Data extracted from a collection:
*** Block opens ***

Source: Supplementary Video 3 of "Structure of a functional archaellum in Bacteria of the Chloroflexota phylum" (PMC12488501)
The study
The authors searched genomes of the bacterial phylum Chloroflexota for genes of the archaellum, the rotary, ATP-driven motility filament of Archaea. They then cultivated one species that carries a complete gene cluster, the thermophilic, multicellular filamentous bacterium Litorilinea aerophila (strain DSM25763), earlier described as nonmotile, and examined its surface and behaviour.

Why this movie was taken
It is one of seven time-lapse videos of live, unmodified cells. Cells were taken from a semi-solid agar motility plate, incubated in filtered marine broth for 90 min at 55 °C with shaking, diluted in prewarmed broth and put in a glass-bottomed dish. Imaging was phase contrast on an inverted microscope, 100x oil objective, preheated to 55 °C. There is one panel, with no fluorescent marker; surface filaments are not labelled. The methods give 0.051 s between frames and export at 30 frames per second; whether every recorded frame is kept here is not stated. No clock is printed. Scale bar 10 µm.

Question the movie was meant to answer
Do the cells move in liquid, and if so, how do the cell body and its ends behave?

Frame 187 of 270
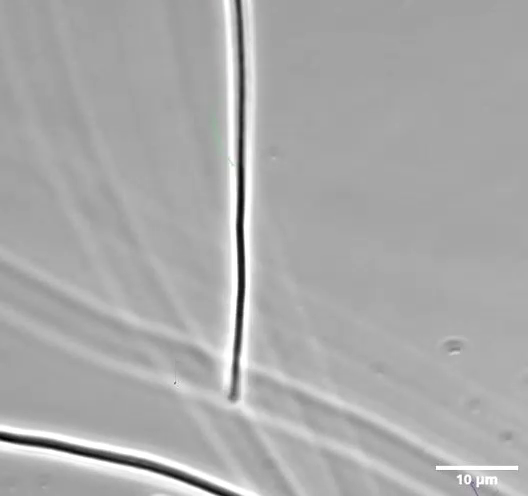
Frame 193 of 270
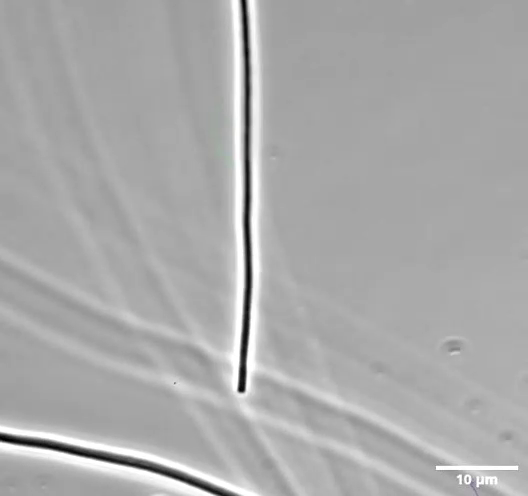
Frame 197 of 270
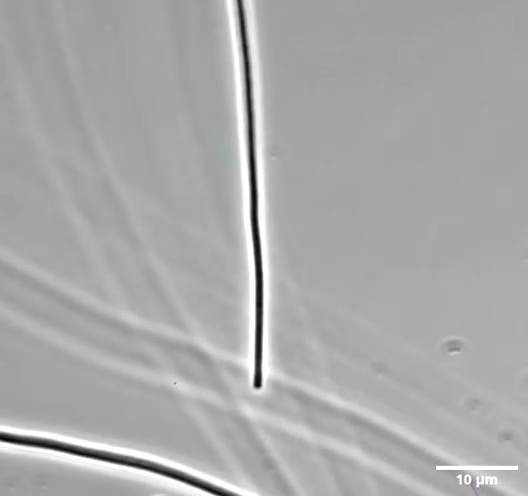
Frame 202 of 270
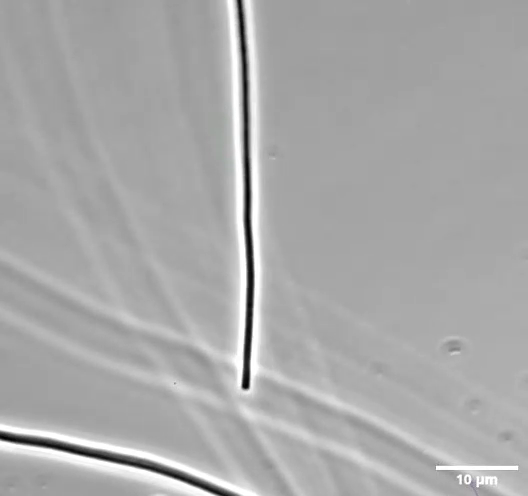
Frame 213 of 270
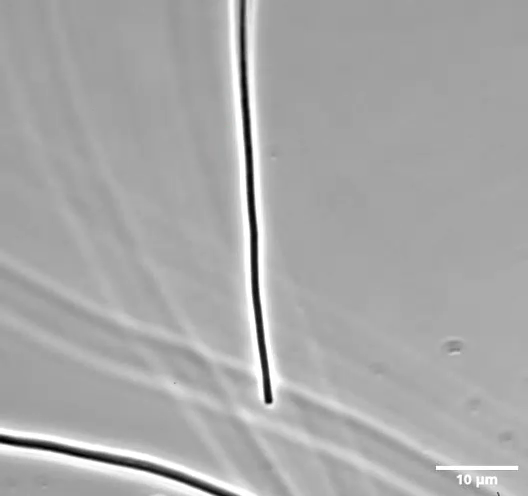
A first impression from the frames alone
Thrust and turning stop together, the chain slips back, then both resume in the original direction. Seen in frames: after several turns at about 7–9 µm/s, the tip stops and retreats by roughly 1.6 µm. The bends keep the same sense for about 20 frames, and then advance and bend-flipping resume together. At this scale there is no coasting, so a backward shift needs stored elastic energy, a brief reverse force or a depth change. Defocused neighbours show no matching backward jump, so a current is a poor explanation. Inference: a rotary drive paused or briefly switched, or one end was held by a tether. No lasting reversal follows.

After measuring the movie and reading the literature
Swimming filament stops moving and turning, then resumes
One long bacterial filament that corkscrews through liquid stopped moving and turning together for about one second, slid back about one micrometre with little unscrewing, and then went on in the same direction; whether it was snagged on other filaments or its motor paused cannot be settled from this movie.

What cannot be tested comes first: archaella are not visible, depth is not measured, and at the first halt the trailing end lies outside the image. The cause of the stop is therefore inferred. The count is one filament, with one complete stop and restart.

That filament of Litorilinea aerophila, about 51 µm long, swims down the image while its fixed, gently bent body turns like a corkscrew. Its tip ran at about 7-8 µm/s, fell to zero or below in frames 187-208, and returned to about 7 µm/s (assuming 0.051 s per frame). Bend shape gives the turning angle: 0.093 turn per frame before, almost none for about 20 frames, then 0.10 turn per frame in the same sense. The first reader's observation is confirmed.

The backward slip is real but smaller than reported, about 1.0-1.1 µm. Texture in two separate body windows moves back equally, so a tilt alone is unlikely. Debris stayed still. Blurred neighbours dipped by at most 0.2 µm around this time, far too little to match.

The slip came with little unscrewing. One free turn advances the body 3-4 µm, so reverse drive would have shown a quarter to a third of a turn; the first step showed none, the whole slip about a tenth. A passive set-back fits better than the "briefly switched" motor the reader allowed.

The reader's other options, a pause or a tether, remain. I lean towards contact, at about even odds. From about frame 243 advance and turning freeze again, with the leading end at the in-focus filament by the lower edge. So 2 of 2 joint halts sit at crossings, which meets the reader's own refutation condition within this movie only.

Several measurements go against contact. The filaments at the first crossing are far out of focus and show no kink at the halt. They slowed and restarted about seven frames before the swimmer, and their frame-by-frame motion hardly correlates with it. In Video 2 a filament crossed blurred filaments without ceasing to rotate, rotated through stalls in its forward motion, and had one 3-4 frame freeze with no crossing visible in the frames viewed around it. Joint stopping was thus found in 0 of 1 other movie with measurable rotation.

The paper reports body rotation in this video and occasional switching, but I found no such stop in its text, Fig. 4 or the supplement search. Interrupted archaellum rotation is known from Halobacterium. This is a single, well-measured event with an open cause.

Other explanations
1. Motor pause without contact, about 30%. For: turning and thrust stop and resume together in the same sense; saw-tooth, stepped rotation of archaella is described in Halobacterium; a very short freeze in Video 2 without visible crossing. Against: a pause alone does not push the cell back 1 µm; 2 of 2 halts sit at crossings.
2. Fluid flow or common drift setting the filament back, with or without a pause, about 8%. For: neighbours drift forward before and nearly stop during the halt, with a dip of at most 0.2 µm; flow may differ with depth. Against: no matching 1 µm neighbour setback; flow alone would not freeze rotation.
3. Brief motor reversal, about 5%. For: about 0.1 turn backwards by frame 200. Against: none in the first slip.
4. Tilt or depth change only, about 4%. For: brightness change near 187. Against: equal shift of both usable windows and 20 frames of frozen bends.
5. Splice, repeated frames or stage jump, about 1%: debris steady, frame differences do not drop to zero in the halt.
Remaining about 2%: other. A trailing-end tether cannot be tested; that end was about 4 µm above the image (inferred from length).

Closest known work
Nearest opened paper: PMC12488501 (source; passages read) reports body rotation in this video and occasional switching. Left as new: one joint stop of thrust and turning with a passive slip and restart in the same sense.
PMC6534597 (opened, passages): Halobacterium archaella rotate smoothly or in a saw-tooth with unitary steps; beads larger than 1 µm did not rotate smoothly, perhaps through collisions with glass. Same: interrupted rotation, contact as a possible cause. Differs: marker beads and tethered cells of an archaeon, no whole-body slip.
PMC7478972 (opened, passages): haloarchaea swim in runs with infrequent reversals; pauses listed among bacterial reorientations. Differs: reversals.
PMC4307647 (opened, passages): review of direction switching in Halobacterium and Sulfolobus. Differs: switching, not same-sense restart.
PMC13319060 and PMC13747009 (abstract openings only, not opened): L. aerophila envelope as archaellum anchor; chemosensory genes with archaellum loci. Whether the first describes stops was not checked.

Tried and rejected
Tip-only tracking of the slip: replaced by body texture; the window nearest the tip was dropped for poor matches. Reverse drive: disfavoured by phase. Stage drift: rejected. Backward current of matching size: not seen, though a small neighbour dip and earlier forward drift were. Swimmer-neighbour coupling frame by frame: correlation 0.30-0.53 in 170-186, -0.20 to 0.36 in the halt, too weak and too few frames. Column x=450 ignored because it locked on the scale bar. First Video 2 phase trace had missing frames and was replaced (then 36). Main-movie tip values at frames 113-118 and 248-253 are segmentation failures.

*** Block closes ***

Set down the entries again without change. Leave the pictures out.

Source: Supplementary Video 3 of "Structure of a functional archaellum in Bacteria of the Chloroflexota phylum" (PMC12488501)
The study
The authors searched genomes of the bacterial phylum Chloroflexota for genes of the archaellum, the rotary, ATP-driven motility filament of Archaea. They then cultivated one species that carries a complete gene cluster, the thermophilic, multicellular filamentous bacterium Litorilinea aerophila (strain DSM25763), earlier described as nonmotile, and examined its surface and behaviour.

Why this movie was taken
It is one of seven time-lapse videos of live, unmodified cells. Cells were taken from a semi-solid agar motility plate, incubated in filtered marine broth for 90 min at 55 °C with shaking, diluted in prewarmed broth and put in a glass-bottomed dish. Imaging was phase contrast on an inverted microscope, 100x oil objective, preheated to 55 °C. There is one panel, with no fluorescent marker; surface filaments are not labelled. The methods give 0.051 s between frames and export at 30 frames per second; whether every recorded frame is kept here is not stated. No clock is printed. Scale bar 10 µm.

Question the movie was meant to answer
Do the cells move in liquid, and if so, how do the cell body and its ends behave?

Frame 187 of 270
Frame 193 of 270
Frame 197 of 270
Frame 202 of 270
Frame 213 of 270
A first impression from the frames alone
Thrust and turning stop together, the chain slips back, then both resume in the original direction. Seen in frames: after several turns at about 7–9 µm/s, the tip stops and retreats by roughly 1.6 µm. The bends keep the same sense for about 20 frames, and then advance and bend-flipping resume together. At this scale there is no coasting, so a backward shift needs stored elastic energy, a brief reverse force or a depth change. Defocused neighbours show no matching backward jump, so a current is a poor explanation. Inference: a rotary drive paused or briefly switched, or one end was held by a tether. No lasting reversal follows.

After measuring the movie and reading the literature
Swimming filament stops moving and turning, then resumes
One long bacterial filament that corkscrews through liquid stopped moving and turning together for about one second, slid back about one micrometre with little unscrewing, and then went on in the same direction; whether it was snagged on other filaments or its motor paused cannot be settled from this movie.

What cannot be tested comes first: archaella are not visible, depth is not measured, and at the first halt the trailing end lies outside the image. The cause of the stop is therefore inferred. The count is one filament, with one complete stop and restart.

That filament of Litorilinea aerophila, about 51 µm long, swims down the image while its fixed, gently bent body turns like a corkscrew. Its tip ran at about 7-8 µm/s, fell to zero or below in frames 187-208, and returned to about 7 µm/s (assuming 0.051 s per frame). Bend shape gives the turning angle: 0.093 turn per frame before, almost none for about 20 frames, then 0.10 turn per frame in the same sense. The first reader's observation is confirmed.

The backward slip is real but smaller than reported, about 1.0-1.1 µm. Texture in two separate body windows moves back equally, so a tilt alone is unlikely. Debris stayed still. Blurred neighbours dipped by at most 0.2 µm around this time, far too little to match.

The slip came with little unscrewing. One free turn advances the body 3-4 µm, so reverse drive would have shown a quarter to a third of a turn; the first step showed none, the whole slip about a tenth. A passive set-back fits better than the "briefly switched" motor the reader allowed.

The reader's other options, a pause or a tether, remain. I lean towards contact, at about even odds. From about frame 243 advance and turning freeze again, with the leading end at the in-focus filament by the lower edge. So 2 of 2 joint halts sit at crossings, which meets the reader's own refutation condition within this movie only.

Several measurements go against contact. The filaments at the first crossing are far out of focus and show no kink at the halt. They slowed and restarted about seven frames before the swimmer, and their frame-by-frame motion hardly correlates with it. In Video 2 a filament crossed blurred filaments without ceasing to rotate, rotated through stalls in its forward motion, and had one 3-4 frame freeze with no crossing visible in the frames viewed around it. Joint stopping was thus found in 0 of 1 other movie with measurable rotation.

The paper reports body rotation in this video and occasional switching, but I found no such stop in its text, Fig. 4 or the supplement search. Interrupted archaellum rotation is known from Halobacterium. This is a single, well-measured event with an open cause.

Other explanations
1. Motor pause without contact, about 30%. For: turning and thrust stop and resume together in the same sense; saw-tooth, stepped rotation of archaella is described in Halobacterium; a very short freeze in Video 2 without visible crossing. Against: a pause alone does not push the cell back 1 µm; 2 of 2 halts sit at crossings.
2. Fluid flow or common drift setting the filament back, with or without a pause, about 8%. For: neighbours drift forward before and nearly stop during the halt, with a dip of at most 0.2 µm; flow may differ with depth. Against: no matching 1 µm neighbour setback; flow alone would not freeze rotation.
3. Brief motor reversal, about 5%. For: about 0.1 turn backwards by frame 200. Against: none in the first slip.
4. Tilt or depth change only, about 4%. For: brightness change near 187. Against: equal shift of both usable windows and 20 frames of frozen bends.
5. Splice, repeated frames or stage jump, about 1%: debris steady, frame differences do not drop to zero in the halt.
Remaining about 2%: other. A trailing-end tether cannot be tested; that end was about 4 µm above the image (inferred from length).

Closest known work
Nearest opened paper: PMC12488501 (source; passages read) reports body rotation in this video and occasional switching. Left as new: one joint stop of thrust and turning with a passive slip and restart in the same sense.
PMC6534597 (opened, passages): Halobacterium archaella rotate smoothly or in a saw-tooth with unitary steps; beads larger than 1 µm did not rotate smoothly, perhaps through collisions with glass. Same: interrupted rotation, contact as a possible cause. Differs: marker beads and tethered cells of an archaeon, no whole-body slip.
PMC7478972 (opened, passages): haloarchaea swim in runs with infrequent reversals; pauses listed among bacterial reorientations. Differs: reversals.
PMC4307647 (opened, passages): review of direction switching in Halobacterium and Sulfolobus. Differs: switching, not same-sense restart.
PMC13319060 and PMC13747009 (abstract openings only, not opened): L. aerophila envelope as archaellum anchor; chemosensory genes with archaellum loci. Whether the first describes stops was not checked.

Tried and rejected
Tip-only tracking of the slip: replaced by body texture; the window nearest the tip was dropped for poor matches. Reverse drive: disfavoured by phase. Stage drift: rejected. Backward current of matching size: not seen, though a small neighbour dip and earlier forward drift were. Swimmer-neighbour coupling frame by frame: correlation 0.30-0.53 in 170-186, -0.20 to 0.36 in the halt, too weak and too few frames. Column x=450 ignored because it locked on the scale bar. First Video 2 phase trace had missing frames and was replaced (then 36). Main-movie tip values at frames 113-118 and 248-253 are segmentation failures.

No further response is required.